* What the task asks
Please retype, unchanged, each line from the top of the material below through the line where "Why this movie was taken" appears.
----------------
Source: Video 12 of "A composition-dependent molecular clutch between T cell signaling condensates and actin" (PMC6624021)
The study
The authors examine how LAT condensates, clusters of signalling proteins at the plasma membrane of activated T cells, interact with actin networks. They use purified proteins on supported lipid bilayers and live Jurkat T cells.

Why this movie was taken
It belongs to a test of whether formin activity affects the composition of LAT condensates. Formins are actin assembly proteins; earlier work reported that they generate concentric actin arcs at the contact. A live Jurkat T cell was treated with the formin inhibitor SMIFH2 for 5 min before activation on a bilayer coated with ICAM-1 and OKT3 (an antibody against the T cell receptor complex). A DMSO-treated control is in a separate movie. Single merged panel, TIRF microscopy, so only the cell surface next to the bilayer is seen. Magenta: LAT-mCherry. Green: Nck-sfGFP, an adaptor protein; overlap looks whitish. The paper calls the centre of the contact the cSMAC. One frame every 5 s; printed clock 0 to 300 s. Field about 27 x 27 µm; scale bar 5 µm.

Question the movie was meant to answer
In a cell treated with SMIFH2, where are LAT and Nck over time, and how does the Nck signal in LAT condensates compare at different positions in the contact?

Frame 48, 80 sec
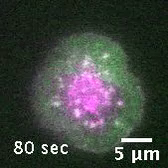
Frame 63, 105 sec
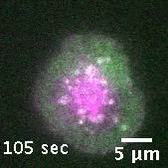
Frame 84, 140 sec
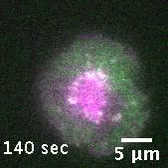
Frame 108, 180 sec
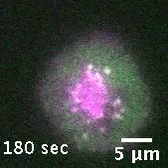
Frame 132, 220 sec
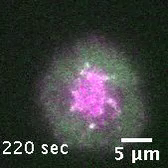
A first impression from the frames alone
Condensates shift toward LAT at the outer border of the haze, not at the cSMAC rim, and where haze is thin they reach the rim still Nck-bearing. Seen: three condensates turn LAT-dominated while still outside the dense LAT, each as it enters Nck-poor haze: the flank one at about 65-75 s, the one on the Nck-poor side at about 85 s, and the one below the cSMAC from about 230 s. By contrast, the pair docking at 120-135 s and the upper arrival at 180-195 s cross little haze and stay whitish up to the rim. Inference: the step in composition may be set by a membrane or cortex zone outside the cSMAC, perhaps different in actin, phosphatase access or adhesion, and this zone is not equal around the cell. A plain alternative is that small condensates borrow the colour ratio of their surroundings; only the flank condensate showed a clear Nck drop with level LAT.

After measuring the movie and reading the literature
Condensate colour shift comes mostly from its background
In one formin-inhibited T cell, signalling droplets seem to turn magenta before reaching the centre, but this is mostly the surrounding haze showing through: all seven tracked droplets kept most of their measured Nck, although four lost slightly more than a constant-composition simulation predicts, two of them on the side said to be spared.

T cells gather signalling condensates at the contact edge and carry them to the centre. In control cells these lose the adaptor Nck; under SMIFH2 the authors report that Nck stays. The first reader saw condensates turn magenta in LAT haze outside the centre, while those from above stayed whitish, and proposed a composition-setting zone.

The colour change is real in the pixels. Total Nck/LAT fell from 1.17 to 0.75 in the flank condensate, 0.98 to 0.78 in the left and 0.98 to 0.77 in the lower one, but 1.14 to 1.04 in the upper pair. In 7 of 7 tracks it follows the local background, partly because background is included in it. LAT haze is about as strong above as elsewhere at 50-85 s, and modestly weaker above at 170-200 s; the larger difference is diffuse Nck, 113-124 grey levels above against 71-94 elsewhere.

Compression mixes the channels, so I slid artificial spots of constant composition over this cell's background and encoded them. They showed a similar magenta shift on the left, lower and right sides and stayed whiter above. The authors' separate channels of this cell agree: Nck spots persist where the merge is magenta. The same measure finds low-Nck spots in control movies, 26% and 36% below 0.5 against 1% here.

Background is not everything. In 4 of 7 condensates (flank, left, upper arrival, top) net Nck/LAT fell more than in any of 20 constant-composition simulations; a fifth equalled the lowest; two showed no loss. Simulated loss of a quarter gives values close to those four. This is a small loss, and two of the four lie on the side said to be spared. It fits the paper's own Fig. 6A, which falls to about 0.65 in the innermost SMIFH2 bin. Bleaching, about 10% over 150 s in the paper's plot, could add a few percent.

A step at the haze border was tested in the four tracks that cross it. The left track favours a step, the lower one barely, lower-left is tied, and the flank one, which suggested the idea, is clearly gradual, with a Nck dip that recovers. Right-side spots are somewhat poorer in Nck than others at equal background, which speaks mildly for a local effect.

Seen: colour shift, small net losses. Untested: any cause, since actin was not imaged, and SMIFH2 also hits myosin. The claim rests on one compressed movie of one cell; raw channels from several cells would settle it.

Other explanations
1. Partial, gradual Nck loss near the centre despite SMIFH2, added to the colour effect (about 0.7 that it is real here). For: 4 of 7 below all simulations; Fig. 6A falls to about 0.65 in the innermost SMIFH2 bin. Against: 2 of 7 show none; small; depends on simulated compression.
2. An outer-haze zone that strips Nck on some sides only (about 0.07). For: left fits a step better than a line at about 80-85 s, the moment the reader named; right-side spots at background ratio 0.6-0.8 have net 0.80 against 0.92 left and 0.89 below. Against: flank is gradual and its Nck recovers; below and lower-left do not favour a step clearly; 2 of the 4 losing condensates (top, upper arrival) are on the supposedly spared side.
3. Compression hiding a larger loss (about 0.2). A drop to 0.4 reads 0.47-0.78 and to 0.7 reads 0.75-0.98. A halving would read 0.59-0.77 of the start in these tracks; observed values are 0.76-1.05, and each lies above its own halved simulation. So halving is disfavoured, mild loss is not.
4. Bleaching (minor). The paper's plot for SMIFH2 cells declines by about 10% in Nck/LAT over roughly 150 s, in the direction of the loss; tracks last 35-80 s, so it can add only a few percent. Regular frames argue against splicing.

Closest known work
PMC6624021 (opened; source, nearest): same cell and assay; radial Nck loss in controls, near-constant with late partial drop under SMIFH2. Left as new: only the claimed haze border and side difference, which are not supported here.
PMC7870797 (opened, passages): review; microcluster proteins leave LAT clusters at different rates; no haze or position dependence found.
PMC8121067 (opened, passages): SMIFH2 also inhibits myosin 2 and retrograde flow, so residual effects cannot be assigned to formins alone.
PMC12936205 (opened, passages): WASP couples microclusters to outward actin waves, missing in Jurkat; no Nck border in passages read.
PMC5560663 (search listing only): actomyosin arcs in the mouse T-cell pSMAC.
None of 6 searches listed a paper describing a haze-border step.

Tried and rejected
Corrections on review: the first version said three of four droplets and no net step in the left track; seven were tracked, and the left track does favour a small step. It also called the thin upper haze simply wrong; at 170-200 s haze is modestly thinner there. Offsets used for ratios in a check were wrong (42, 8); redone with 31, 23. Net ratios near 1 at face value rejected because of the codec; tested with injected spots. Tail of the 'below' track after 260 s jumps to another spot and was left out. Control movies have other display scaling. In a check the simulated loss runs are only 3 each.
----------------
* Written solution
Source: Video 12 of "A composition-dependent molecular clutch between T cell signaling condensates and actin" (PMC6624021)
The study
The authors examine how LAT condensates, clusters of signalling proteins at the plasma membrane of activated T cells, interact with actin networks. They use purified proteins on supported lipid bilayers and live Jurkat T cells.

Why this movie was taken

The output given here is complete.